Les refus des éditeurs, ne pas se faire prendre au sérieux, douter de soi, et écrire, et recommencer, sans aucune garantie de succès… De la foi et de la persévérance à l’état pur, autant pour Julie, Julia que moi.
La constance à tout prix
Quand Julie débute son blogue, elle se donne un échéancier : cuisiner les 524 recettes du livre The Art of french cooking de Julia Childs en 365 jours.
Pour moi, toute la valeur du film se concentre dans cet objectif précis et quantifiable. Cuisiner et écrire tous les jours, peu importe son humeur, pour rester motivée, mais surtout parce que la régularité est ce qui séduit les lecteurs qui suivent religieusement son aventure.
La clé de la réussite pour Julie Powell a donc été de partager son quotidien pour faire partie du quotidien de ses lecteurs, qui en retour ont donné une valeur à sa voix, se traduisant en succès professionnel.
À ce moment précis de ma vie, où le pessimisme me ronge face à la publication de mon livre sur le désencombrement holistique et que je n’ai aucune certitude qu’écrire des articles de blogue « m’amènera quelque part » professionnellement, j’avais besoin d’entendre ce message.
Même quand elle est fatiguée, même quand elle a peur, avec Julie qui pleure, qui s’effondre, qui doit recommencer trois fois la même recette, mais qui la termine, et qui écrit une publication sur son blogue, coûte que coûte, juste parce qu’elle a pris un engagement envers elle-même.
Moi, moi et moi
Une autre leçon importante à tirer de ce film est véhiculée par le mari de Julie qui lui dit qu’elle est devenue égocentrique depuis qu’elle a commencé son blogue.
C’est vrai, à force de parler de soi et de ses expériences tous les jours, ça peut monter à la tête. La façon que j’essaie de déjouer cela est en évitant de parler de moi pour parler de moi, c’est-à-dire qu’il faut que mes propos inspirent ou aient une valeur quelconque pour mes lecteurs : une leçon de vie, une prise de conscience, une réflexion.
Toutefois, la vérité est que j’écris simplement parce que ça me fait du bien, et qu’au lieu d’écrire mes pensées dans un journal intime, j’ai envie de les partager avec vous.
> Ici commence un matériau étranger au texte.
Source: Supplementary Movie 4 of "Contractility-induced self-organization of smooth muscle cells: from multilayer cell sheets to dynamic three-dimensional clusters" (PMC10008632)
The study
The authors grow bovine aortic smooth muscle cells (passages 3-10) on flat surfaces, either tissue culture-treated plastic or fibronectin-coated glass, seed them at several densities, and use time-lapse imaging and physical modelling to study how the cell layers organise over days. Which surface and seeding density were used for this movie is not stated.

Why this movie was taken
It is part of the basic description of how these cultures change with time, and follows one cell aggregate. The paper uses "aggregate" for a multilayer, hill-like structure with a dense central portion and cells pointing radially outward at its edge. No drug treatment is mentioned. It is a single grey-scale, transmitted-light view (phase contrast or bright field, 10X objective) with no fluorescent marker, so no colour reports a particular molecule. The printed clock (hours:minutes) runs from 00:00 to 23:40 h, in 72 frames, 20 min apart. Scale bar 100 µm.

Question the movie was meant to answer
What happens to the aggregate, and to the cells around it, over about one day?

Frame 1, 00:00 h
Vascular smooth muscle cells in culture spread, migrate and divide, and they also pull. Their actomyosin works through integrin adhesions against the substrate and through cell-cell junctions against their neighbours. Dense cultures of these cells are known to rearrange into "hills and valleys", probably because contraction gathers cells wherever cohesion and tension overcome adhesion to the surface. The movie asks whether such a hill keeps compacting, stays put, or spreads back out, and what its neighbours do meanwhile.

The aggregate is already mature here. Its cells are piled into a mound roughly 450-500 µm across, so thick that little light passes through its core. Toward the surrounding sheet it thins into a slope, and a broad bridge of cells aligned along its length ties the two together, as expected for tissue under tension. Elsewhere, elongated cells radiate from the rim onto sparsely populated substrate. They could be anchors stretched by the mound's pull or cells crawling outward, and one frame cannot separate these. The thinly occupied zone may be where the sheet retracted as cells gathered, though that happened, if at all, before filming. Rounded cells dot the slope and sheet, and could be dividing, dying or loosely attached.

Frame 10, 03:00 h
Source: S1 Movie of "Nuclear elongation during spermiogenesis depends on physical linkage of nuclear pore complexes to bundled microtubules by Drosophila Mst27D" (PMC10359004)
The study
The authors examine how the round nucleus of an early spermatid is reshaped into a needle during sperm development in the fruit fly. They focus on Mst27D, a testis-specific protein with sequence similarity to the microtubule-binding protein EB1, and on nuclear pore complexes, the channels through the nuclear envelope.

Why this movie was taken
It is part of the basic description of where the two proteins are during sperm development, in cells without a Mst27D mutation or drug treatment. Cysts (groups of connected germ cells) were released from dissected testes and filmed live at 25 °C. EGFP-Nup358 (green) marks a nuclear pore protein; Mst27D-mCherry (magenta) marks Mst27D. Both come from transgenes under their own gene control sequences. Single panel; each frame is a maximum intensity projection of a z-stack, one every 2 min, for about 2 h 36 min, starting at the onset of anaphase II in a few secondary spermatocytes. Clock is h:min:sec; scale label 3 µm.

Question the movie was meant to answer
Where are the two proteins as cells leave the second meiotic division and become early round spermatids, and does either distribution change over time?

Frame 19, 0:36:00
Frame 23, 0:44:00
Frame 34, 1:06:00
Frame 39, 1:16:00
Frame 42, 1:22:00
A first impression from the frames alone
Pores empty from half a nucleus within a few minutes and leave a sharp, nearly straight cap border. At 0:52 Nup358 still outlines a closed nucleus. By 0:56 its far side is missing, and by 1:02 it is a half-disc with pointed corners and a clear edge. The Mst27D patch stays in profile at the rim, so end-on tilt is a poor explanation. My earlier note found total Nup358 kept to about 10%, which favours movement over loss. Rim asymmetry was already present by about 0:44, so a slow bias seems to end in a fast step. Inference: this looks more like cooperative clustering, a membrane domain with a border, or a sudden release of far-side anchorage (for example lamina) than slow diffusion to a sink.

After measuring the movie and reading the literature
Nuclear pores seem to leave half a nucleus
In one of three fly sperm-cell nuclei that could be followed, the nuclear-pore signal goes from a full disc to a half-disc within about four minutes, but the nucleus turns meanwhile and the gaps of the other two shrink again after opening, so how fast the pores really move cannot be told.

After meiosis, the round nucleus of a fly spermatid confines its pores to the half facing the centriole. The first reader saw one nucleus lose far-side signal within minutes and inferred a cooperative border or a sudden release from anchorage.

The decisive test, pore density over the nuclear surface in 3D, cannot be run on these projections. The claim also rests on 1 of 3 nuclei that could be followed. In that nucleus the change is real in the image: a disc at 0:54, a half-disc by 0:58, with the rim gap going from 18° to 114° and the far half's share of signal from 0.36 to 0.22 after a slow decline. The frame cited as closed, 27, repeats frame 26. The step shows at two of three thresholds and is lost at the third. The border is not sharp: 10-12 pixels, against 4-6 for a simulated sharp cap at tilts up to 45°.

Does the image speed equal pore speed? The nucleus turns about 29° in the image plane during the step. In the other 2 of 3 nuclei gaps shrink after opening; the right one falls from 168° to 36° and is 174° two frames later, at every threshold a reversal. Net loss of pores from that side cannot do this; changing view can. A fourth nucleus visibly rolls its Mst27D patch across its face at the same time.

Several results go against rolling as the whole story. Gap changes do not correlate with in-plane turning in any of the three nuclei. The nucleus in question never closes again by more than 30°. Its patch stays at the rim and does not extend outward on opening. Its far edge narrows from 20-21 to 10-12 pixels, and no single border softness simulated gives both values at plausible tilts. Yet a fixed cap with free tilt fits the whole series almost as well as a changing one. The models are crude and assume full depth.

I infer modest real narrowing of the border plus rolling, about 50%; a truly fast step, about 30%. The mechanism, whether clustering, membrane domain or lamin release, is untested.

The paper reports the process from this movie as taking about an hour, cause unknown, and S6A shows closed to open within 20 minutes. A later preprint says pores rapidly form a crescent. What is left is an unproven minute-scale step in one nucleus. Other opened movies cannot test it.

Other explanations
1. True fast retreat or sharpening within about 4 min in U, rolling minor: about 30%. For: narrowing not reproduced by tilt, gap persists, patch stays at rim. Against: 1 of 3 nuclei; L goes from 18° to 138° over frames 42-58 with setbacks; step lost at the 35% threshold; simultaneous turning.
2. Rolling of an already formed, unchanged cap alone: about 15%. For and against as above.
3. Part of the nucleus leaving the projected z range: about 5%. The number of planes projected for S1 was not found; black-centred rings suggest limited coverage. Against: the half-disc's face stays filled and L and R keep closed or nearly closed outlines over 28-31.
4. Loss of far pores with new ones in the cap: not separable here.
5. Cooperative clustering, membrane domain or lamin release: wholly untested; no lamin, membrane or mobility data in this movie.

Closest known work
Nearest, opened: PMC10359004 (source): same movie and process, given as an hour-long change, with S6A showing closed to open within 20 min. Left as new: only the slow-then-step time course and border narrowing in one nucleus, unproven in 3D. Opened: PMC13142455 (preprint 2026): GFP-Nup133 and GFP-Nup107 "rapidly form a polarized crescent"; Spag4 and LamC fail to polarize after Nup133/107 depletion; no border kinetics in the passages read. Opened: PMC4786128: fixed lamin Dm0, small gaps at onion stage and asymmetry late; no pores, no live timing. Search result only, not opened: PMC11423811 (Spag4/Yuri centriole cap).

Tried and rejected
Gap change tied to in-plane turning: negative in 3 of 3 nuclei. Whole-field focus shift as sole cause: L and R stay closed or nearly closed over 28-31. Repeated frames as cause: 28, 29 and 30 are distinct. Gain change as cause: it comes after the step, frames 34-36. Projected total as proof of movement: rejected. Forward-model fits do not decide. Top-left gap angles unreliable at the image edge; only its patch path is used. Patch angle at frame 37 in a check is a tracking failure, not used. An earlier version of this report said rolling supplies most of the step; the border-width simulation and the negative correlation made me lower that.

Avez-vous vous aussi une routine d’écriture ? Quels types de textes écrivez-vous ? Un journal ? Des poèmes ?
Chaque fois que j’ai besoin d’un temps pour moi je rajoute une case “Psy” dans ma tout-doux liste et j’écris ce que j’ai dans la tête. Et t’as raison, ça fait du bien. Quant à la “valeur”, c’est très subjectif et une fois que tes mots sont publiés, ils ne t’appartiennent plus.